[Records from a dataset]
/---

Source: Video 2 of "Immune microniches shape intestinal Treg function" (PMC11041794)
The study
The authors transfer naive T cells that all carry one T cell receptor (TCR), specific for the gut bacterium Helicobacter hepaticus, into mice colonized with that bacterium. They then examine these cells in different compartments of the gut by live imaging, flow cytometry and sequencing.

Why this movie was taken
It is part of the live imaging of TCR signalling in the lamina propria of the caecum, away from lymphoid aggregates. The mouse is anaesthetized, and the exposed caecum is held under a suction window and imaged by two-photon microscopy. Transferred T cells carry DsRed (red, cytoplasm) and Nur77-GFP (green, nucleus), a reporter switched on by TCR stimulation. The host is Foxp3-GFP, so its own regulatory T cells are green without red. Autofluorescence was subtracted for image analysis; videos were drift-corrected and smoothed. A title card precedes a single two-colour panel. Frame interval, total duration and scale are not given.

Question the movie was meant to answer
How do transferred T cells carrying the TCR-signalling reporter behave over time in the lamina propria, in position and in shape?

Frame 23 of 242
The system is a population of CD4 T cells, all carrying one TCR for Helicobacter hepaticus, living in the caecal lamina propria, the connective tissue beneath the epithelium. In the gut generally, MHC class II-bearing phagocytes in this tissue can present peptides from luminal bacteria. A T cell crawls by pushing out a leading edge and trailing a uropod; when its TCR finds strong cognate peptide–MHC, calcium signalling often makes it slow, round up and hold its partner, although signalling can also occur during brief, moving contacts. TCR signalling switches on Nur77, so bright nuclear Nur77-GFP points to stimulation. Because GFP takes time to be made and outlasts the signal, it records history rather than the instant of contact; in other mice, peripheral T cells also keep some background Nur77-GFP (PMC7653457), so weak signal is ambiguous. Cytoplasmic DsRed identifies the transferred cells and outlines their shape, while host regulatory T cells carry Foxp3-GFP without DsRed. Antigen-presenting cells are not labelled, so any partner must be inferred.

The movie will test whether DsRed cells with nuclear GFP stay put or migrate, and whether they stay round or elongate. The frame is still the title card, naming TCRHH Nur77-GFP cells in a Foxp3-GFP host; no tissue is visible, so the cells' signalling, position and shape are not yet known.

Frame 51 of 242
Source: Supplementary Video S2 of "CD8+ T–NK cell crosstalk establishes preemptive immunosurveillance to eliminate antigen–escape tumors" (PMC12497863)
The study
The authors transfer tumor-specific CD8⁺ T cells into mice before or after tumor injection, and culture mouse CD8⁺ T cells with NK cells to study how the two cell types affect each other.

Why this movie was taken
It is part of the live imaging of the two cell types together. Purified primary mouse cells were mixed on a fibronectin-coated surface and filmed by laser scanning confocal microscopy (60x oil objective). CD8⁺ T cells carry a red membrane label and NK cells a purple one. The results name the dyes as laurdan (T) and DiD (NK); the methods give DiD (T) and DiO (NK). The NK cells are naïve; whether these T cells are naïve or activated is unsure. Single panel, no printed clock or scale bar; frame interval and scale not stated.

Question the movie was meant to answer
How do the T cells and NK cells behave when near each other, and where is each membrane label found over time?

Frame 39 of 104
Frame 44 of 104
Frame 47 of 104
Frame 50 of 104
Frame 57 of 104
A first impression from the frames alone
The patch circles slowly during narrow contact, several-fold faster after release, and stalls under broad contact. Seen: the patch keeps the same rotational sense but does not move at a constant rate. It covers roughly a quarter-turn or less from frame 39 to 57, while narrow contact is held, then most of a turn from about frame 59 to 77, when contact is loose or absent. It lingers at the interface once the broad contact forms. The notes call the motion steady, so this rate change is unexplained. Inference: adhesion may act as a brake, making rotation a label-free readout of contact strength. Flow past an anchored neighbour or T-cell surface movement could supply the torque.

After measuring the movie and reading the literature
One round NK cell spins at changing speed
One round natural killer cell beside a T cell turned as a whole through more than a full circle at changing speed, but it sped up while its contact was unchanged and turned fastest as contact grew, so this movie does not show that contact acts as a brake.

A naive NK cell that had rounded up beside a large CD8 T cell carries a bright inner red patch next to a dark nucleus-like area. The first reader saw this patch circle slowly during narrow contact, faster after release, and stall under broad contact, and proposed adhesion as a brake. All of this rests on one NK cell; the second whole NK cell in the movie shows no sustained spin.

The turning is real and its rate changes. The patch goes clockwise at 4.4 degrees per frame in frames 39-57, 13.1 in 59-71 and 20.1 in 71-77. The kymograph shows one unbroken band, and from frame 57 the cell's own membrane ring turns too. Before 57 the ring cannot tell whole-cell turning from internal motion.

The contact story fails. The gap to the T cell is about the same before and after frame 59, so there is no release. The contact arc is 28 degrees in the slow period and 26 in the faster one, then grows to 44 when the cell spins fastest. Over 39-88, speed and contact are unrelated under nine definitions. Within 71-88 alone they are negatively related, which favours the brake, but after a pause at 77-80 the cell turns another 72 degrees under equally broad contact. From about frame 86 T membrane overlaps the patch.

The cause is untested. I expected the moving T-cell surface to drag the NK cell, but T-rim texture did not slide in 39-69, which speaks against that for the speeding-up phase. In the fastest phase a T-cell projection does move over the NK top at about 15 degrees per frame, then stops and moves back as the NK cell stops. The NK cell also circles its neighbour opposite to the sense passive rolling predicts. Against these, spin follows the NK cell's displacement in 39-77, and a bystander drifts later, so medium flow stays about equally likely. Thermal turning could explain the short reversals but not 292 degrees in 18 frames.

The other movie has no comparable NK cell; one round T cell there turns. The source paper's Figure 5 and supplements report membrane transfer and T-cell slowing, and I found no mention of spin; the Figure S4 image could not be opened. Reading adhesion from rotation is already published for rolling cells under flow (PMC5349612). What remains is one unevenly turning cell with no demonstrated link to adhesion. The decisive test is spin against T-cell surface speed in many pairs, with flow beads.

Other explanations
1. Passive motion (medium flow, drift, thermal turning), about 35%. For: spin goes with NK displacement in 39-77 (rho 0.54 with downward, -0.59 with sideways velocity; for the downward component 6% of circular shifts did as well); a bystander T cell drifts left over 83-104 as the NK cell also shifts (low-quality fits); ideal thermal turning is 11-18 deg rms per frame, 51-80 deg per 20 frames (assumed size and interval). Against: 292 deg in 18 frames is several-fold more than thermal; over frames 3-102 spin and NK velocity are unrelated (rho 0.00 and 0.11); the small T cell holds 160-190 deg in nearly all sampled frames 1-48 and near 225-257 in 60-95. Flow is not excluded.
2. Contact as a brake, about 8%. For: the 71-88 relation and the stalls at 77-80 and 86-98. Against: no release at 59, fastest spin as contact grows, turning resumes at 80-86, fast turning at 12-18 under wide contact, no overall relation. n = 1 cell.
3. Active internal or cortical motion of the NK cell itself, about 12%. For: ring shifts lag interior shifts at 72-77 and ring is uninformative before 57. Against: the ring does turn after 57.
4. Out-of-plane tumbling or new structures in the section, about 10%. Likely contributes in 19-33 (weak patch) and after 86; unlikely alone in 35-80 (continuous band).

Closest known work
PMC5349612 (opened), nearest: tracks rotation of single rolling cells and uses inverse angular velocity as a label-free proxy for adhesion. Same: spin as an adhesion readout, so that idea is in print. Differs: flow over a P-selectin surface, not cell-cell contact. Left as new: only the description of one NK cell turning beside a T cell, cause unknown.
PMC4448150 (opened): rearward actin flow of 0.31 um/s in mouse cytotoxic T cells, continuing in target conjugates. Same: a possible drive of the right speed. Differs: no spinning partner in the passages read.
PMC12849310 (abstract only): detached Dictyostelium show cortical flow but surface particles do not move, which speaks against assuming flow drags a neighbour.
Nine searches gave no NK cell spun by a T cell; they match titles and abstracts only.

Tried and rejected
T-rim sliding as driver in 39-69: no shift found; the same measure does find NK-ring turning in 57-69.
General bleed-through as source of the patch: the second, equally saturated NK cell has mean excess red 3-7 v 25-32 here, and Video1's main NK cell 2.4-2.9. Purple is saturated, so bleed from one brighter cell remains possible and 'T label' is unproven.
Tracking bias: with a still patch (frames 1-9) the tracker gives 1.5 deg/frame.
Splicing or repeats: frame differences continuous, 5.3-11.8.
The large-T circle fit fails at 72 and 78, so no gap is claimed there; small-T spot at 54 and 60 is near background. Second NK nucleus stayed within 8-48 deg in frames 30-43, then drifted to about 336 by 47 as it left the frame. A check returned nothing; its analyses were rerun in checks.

\---

DIRECTIONS FOR THIS TASK: Word for word, restate the lines of the data above that fall between the line holding "Frame 44 of 104" and the line holding "Frame 57 of 104", inclusive, and no other lines.

EXERCISE RESULT:
Frame 44 of 104
Frame 47 of 104
Frame 50 of 104
Frame 57 of 104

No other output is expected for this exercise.